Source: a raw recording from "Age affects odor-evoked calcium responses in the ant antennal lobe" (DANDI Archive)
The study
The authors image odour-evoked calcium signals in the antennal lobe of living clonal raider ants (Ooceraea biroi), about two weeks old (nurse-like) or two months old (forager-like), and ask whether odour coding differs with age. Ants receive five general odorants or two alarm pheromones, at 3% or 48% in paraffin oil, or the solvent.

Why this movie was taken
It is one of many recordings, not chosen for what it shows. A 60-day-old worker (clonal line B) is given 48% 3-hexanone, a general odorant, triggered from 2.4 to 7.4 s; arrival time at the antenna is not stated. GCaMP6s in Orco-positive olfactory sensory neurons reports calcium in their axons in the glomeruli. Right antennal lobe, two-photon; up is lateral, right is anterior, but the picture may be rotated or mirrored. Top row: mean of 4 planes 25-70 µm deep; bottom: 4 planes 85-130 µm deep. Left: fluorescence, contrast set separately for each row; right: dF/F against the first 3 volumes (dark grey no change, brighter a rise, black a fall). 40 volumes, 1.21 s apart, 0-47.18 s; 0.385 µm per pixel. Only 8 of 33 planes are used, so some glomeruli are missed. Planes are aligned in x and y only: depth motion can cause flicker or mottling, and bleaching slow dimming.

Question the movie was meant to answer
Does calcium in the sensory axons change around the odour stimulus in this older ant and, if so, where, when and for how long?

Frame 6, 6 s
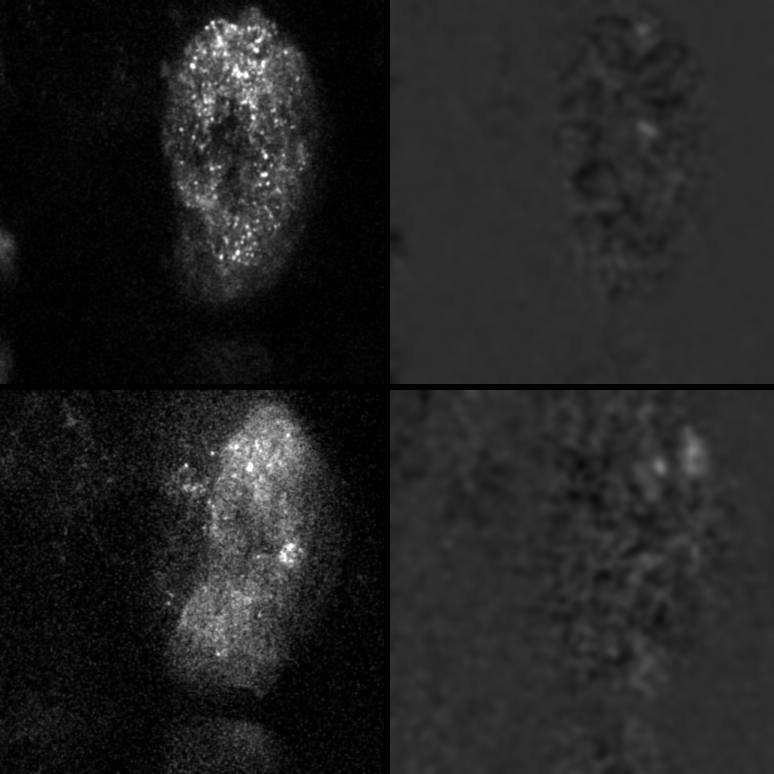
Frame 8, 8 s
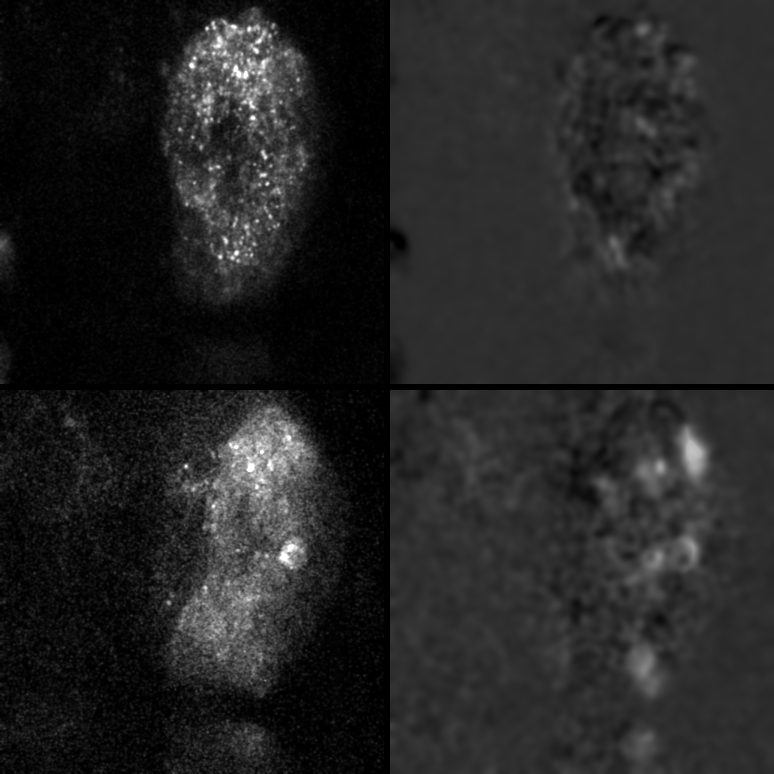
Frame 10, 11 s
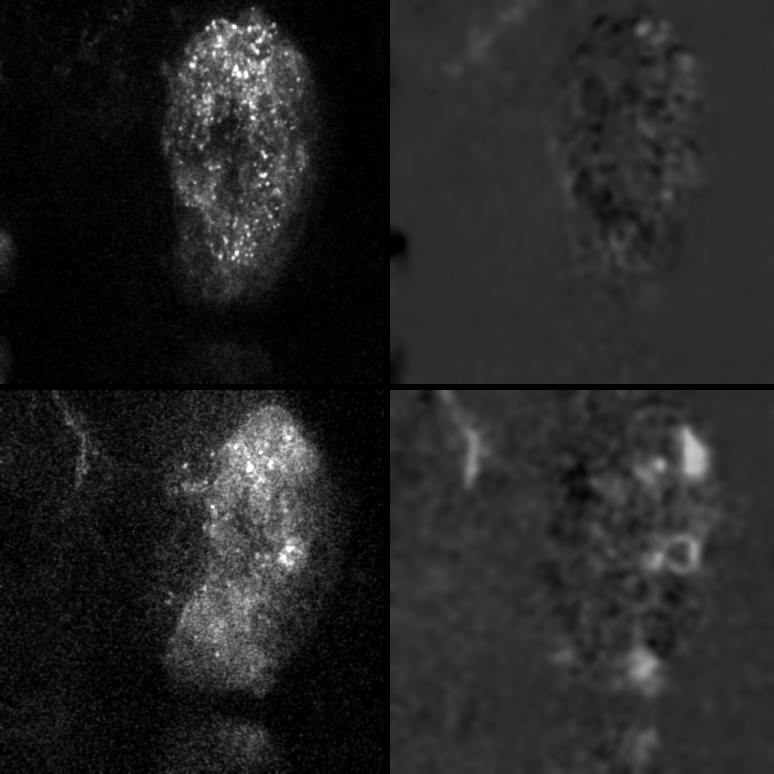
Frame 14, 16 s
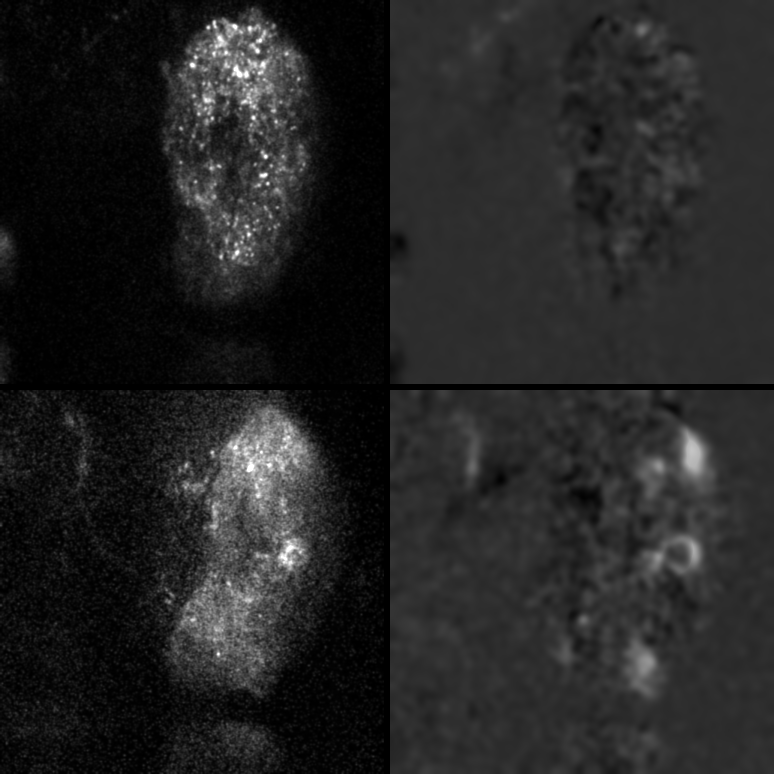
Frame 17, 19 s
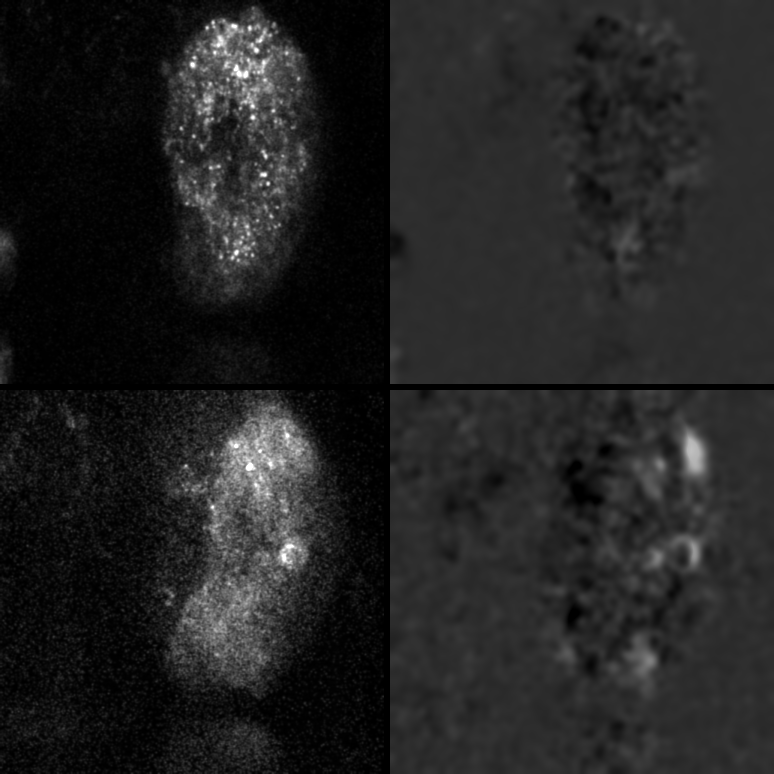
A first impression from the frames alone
Two 3-hexanone-responsive axon groups recover at very different rates. Frames: the lateral-anterior patch rises from 6 s, roughly doubles its signal, stays high to about 19 s and is still about 30% above rest at 47 s. The medial patch peaks at 10-15 s, halves by about 20 s and reaches the mottling by 34-38 s. Both share one antenna, odour pulse and indicator, so GCaMP6s lag or lingering odour acting equally on all neurons does not easily explain the difference. Inference: receptor-Orco affinity or adaptation, presynaptic GABA inhibition, or terminal calcium clearance may differ between neuron types. High-affinity neurons could keep firing as residual ketone falls while low-affinity neurons drop out. The notes report the same order of recovery in a second recording of this ant. Motion at the dim lobe margin could still supply part of the long tail.

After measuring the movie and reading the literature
Odour-driven brain spots fade at different speeds
After the same puff of 3-hexanone, one spot of smell-neuron endings in an old ant's brain stays bright longer than another, in two of two recordings of that one ant, but correcting for image drift shrinks the gap to about one and a half fold, and the cause was not tested.

What could not be tested comes first: no solvent or 3% movie, no odour trace, and only 8 of 33 planes averaged into two images, so depth could not be corrected. The cause is therefore open.

Smell neurons with different receptors end in different glomeruli of the ant's antennal lobe, so one puff is read out by several neuron types. The first reader saw two patches brighten together after 48% 3-hexanone and fade at different speeds.

That order is seen in two of two recordings of one ant. The lateral-anterior patch reaches 134% above rest at 12 s, 107% at 19 s and 43% at 47 s; the medial patch reaches about 104%, halves by 19 s in one box (24 s at the median box) and is at 6-17% from 34 s. Similar peak sizes in the repeat argue against response size as the reason.

The contrast is overstated. Unresponsive tissue dims by 7-15%, and a fibre outside the lobe flares while the medial patch peaks. Projection of four planes, three-volume baselines and dim margins could all add to the gap. With neighbouring unresponsive tissue as reference, decay times are 29 against 21 s and 40 against 24 s, and the medial patch no longer reaches rest. Remaining signal still differs by about 0.2 in both recordings. A second correction gives overlapping intervals in the main movie. Nor are there two groups: corrected, several other sites outlast the lateral-anterior patch, and in the repeat the medial patch is close to another lateral site.

If one patch is simply more sensitive to lingering ketone, it should also start sooner. It does, by 0.4 s and 1.8 s, the first within one volume's duration. But over six sites early rise and long tail are unrelated. Sensitivity to residual odour remains my first choice, at about 45%, by inference. Motion alone, receptor shut-off or clearance, and inhibition stay possible. A medial site in another ant fades slowly to the alarm alcohol, but correction reverses the comparison.

The source paper reports slower decline of 3-hexanone responses in one alarm glomerulus of old ants and, by caption, plots six glomeruli. Prolonged and brief responses of olfactory axons are known in flies (PMC5960692), as is receptor-specific response duration (PMC4735300). What is left is a modest example from one ant. The next step is three-dimensional alignment across the three repeats per odour, then comparison of ants given 3% and 48% with measured odour.

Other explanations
1) Depth motion, bleaching or dim-edge background makes the whole gap (about 20%). For: lobe dimming, the fibre flare at M's peak, the overlapping joint-fit intervals in the main movie. Against: both patches are dim margin sites, the order repeats, and the annulus correction leaves a late/early gap of about 0.2 in both recordings. Motion surely inflates the gap.

2) Different receptor shut-off or terminal calcium clearance (about 13%). For: receptor-specific prolonged firing is known in fly larvae (PMC4735300); the absence of an onset-tail correlation leaves it open. Against: no direct test. A medial site decaying slowly to the alarm alcohol in another ant (tau 25-48 s) would argue against fixed fast clearance, but the match is assumed and the corrected comparison with the central site reverses.

3) Different presynaptic inhibition (about 12%). For: GABA receptors sharpen fly terminals (PMC4994068). Against: untested here.

4) Indicator saturation alone (about 3%). Against: similar peak dF/F in the repeat with different decay (1.05 and 1.02); resting calcium is unknown, so dF/F is an incomplete test.

Mixtures or something else: about 7%.

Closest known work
PMC5960692 (opened, passages; nearest for different decay between glomeruli): fly olfactory neuron axons show on, off and prolonged calcium responses. Differs in insect, indicator (GCaMP1.3), 20 s window and checked odour pulses.

PMC11265976 (source, opened): slower decline of 3-hexanone responses in PG_b of old ants. Same odour, age and indicator; compares ages within a glomerulus, not glomeruli within an ant.

PMC4735300 (opened, passages): methyl propionate gives prolonged firing through Or42b but not in Or59b or Or22a neurons. Same contrast, measured as spikes in flies.

PMC4994068 (opened, passages): strong odour prolongs firing, sharpened by GABA receptors at terminals; voltage imaging in flies.

PMC5524537 and PMC2841603: seen in searches, not opened. The source's 2023 reference 18 was not found in the searches; an id I guessed was not in the open collection.

What is left as new: only that this pair of sites in one ant differs about 1.4-1.6 fold after correction.

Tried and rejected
Display grey values: dropped, since change panels are smoothed and dim pixels damped. Two clean classes: rejected, sites form a range. Return of M to rest: not supported after correction. In-plane shift: unlikely as the cause, at most 1.3 px per half lobe. Onset as a sensitivity test: supports the LA-M pair, not the six sites. Alarm-alcohol test of fixed clearance: inconclusive. Component-based motion removal: unreliable alone, as it may remove real decay and ran to meaningless tau for dim sites in two other movies. Late bright spot near x 219, y 148 from about 25 s: not pursued. A check output was cut before the last movie.

Changed on review: my first version misplaced several time points, said LA and M both barely respond to the alarm ketone (LA is about 20%; the medial site gives 10-55% depending on the box), and called the patch under the lobe fastest without saying that correction removes this in the main movie.

★ ★ ★ ★

Where an entry includes an image, leave that image out; otherwise, reproduce everything exactly.

Your response:
Source: a raw recording from "Age affects odor-evoked calcium responses in the ant antennal lobe" (DANDI Archive)
The study
The authors image odour-evoked calcium signals in the antennal lobe of living clonal raider ants (Ooceraea biroi), about two weeks old (nurse-like) or two months old (forager-like), and ask whether odour coding differs with age. Ants receive five general odorants or two alarm pheromones, at 3% or 48% in paraffin oil, or the solvent.

Why this movie was taken
It is one of many recordings, not chosen for what it shows. A 60-day-old worker (clonal line B) is given 48% 3-hexanone, a general odorant, triggered from 2.4 to 7.4 s; arrival time at the antenna is not stated. GCaMP6s in Orco-positive olfactory sensory neurons reports calcium in their axons in the glomeruli. Right antennal lobe, two-photon; up is lateral, right is anterior, but the picture may be rotated or mirrored. Top row: mean of 4 planes 25-70 µm deep; bottom: 4 planes 85-130 µm deep. Left: fluorescence, contrast set separately for each row; right: dF/F against the first 3 volumes (dark grey no change, brighter a rise, black a fall). 40 volumes, 1.21 s apart, 0-47.18 s; 0.385 µm per pixel. Only 8 of 33 planes are used, so some glomeruli are missed. Planes are aligned in x and y only: depth motion can cause flicker or mottling, and bleaching slow dimming.

Question the movie was meant to answer
Does calcium in the sensory axons change around the odour stimulus in this older ant and, if so, where, when and for how long?

Frame 6, 6 s
Frame 8, 8 s
Frame 10, 11 s
Frame 14, 16 s
Frame 17, 19 s
A first impression from the frames alone
Two 3-hexanone-responsive axon groups recover at very different rates. Frames: the lateral-anterior patch rises from 6 s, roughly doubles its signal, stays high to about 19 s and is still about 30% above rest at 47 s. The medial patch peaks at 10-15 s, halves by about 20 s and reaches the mottling by 34-38 s. Both share one antenna, odour pulse and indicator, so GCaMP6s lag or lingering odour acting equally on all neurons does not easily explain the difference. Inference: receptor-Orco affinity or adaptation, presynaptic GABA inhibition, or terminal calcium clearance may differ between neuron types. High-affinity neurons could keep firing as residual ketone falls while low-affinity neurons drop out. The notes report the same order of recovery in a second recording of this ant. Motion at the dim lobe margin could still supply part of the long tail.

After measuring the movie and reading the literature
Odour-driven brain spots fade at different speeds
After the same puff of 3-hexanone, one spot of smell-neuron endings in an old ant's brain stays bright longer than another, in two of two recordings of that one ant, but correcting for image drift shrinks the gap to about one and a half fold, and the cause was not tested.

What could not be tested comes first: no solvent or 3% movie, no odour trace, and only 8 of 33 planes averaged into two images, so depth could not be corrected. The cause is therefore open.

Smell neurons with different receptors end in different glomeruli of the ant's antennal lobe, so one puff is read out by several neuron types. The first reader saw two patches brighten together after 48% 3-hexanone and fade at different speeds.

That order is seen in two of two recordings of one ant. The lateral-anterior patch reaches 134% above rest at 12 s, 107% at 19 s and 43% at 47 s; the medial patch reaches about 104%, halves by 19 s in one box (24 s at the median box) and is at 6-17% from 34 s. Similar peak sizes in the repeat argue against response size as the reason.

The contrast is overstated. Unresponsive tissue dims by 7-15%, and a fibre outside the lobe flares while the medial patch peaks. Projection of four planes, three-volume baselines and dim margins could all add to the gap. With neighbouring unresponsive tissue as reference, decay times are 29 against 21 s and 40 against 24 s, and the medial patch no longer reaches rest. Remaining signal still differs by about 0.2 in both recordings. A second correction gives overlapping intervals in the main movie. Nor are there two groups: corrected, several other sites outlast the lateral-anterior patch, and in the repeat the medial patch is close to another lateral site.

If one patch is simply more sensitive to lingering ketone, it should also start sooner. It does, by 0.4 s and 1.8 s, the first within one volume's duration. But over six sites early rise and long tail are unrelated. Sensitivity to residual odour remains my first choice, at about 45%, by inference. Motion alone, receptor shut-off or clearance, and inhibition stay possible. A medial site in another ant fades slowly to the alarm alcohol, but correction reverses the comparison.

The source paper reports slower decline of 3-hexanone responses in one alarm glomerulus of old ants and, by caption, plots six glomeruli. Prolonged and brief responses of olfactory axons are known in flies (PMC5960692), as is receptor-specific response duration (PMC4735300). What is left is a modest example from one ant. The next step is three-dimensional alignment across the three repeats per odour, then comparison of ants given 3% and 48% with measured odour.

Other explanations
1) Depth motion, bleaching or dim-edge background makes the whole gap (about 20%). For: lobe dimming, the fibre flare at M's peak, the overlapping joint-fit intervals in the main movie. Against: both patches are dim margin sites, the order repeats, and the annulus correction leaves a late/early gap of about 0.2 in both recordings. Motion surely inflates the gap.

2) Different receptor shut-off or terminal calcium clearance (about 13%). For: receptor-specific prolonged firing is known in fly larvae (PMC4735300); the absence of an onset-tail correlation leaves it open. Against: no direct test. A medial site decaying slowly to the alarm alcohol in another ant (tau 25-48 s) would argue against fixed fast clearance, but the match is assumed and the corrected comparison with the central site reverses.

3) Different presynaptic inhibition (about 12%). For: GABA receptors sharpen fly terminals (PMC4994068). Against: untested here.

4) Indicator saturation alone (about 3%). Against: similar peak dF/F in the repeat with different decay (1.05 and 1.02); resting calcium is unknown, so dF/F is an incomplete test.

Mixtures or something else: about 7%.

Closest known work
PMC5960692 (opened, passages; nearest for different decay between glomeruli): fly olfactory neuron axons show on, off and prolonged calcium responses. Differs in insect, indicator (GCaMP1.3), 20 s window and checked odour pulses.

PMC11265976 (source, opened): slower decline of 3-hexanone responses in PG_b of old ants. Same odour, age and indicator; compares ages within a glomerulus, not glomeruli within an ant.

PMC4735300 (opened, passages): methyl propionate gives prolonged firing through Or42b but not in Or59b or Or22a neurons. Same contrast, measured as spikes in flies.

PMC4994068 (opened, passages): strong odour prolongs firing, sharpened by GABA receptors at terminals; voltage imaging in flies.

PMC5524537 and PMC2841603: seen in searches, not opened. The source's 2023 reference 18 was not found in the searches; an id I guessed was not in the open collection.

What is left as new: only that this pair of sites in one ant differs about 1.4-1.6 fold after correction.

Tried and rejected
Display grey values: dropped, since change panels are smoothed and dim pixels damped. Two clean classes: rejected, sites form a range. Return of M to rest: not supported after correction. In-plane shift: unlikely as the cause, at most 1.3 px per half lobe. Onset as a sensitivity test: supports the LA-M pair, not the six sites. Alarm-alcohol test of fixed clearance: inconclusive. Component-based motion removal: unreliable alone, as it may remove real decay and ran to meaningless tau for dim sites in two other movies. Late bright spot near x 219, y 148 from about 25 s: not pursued. A check output was cut before the last movie.

Changed on review: my first version misplaced several time points, said LA and M both barely respond to the alarm ketone (LA is about 20%; the medial site gives 10-55% depending on the box), and called the patch under the lobe fastest without saying that correction removes this in the main movie.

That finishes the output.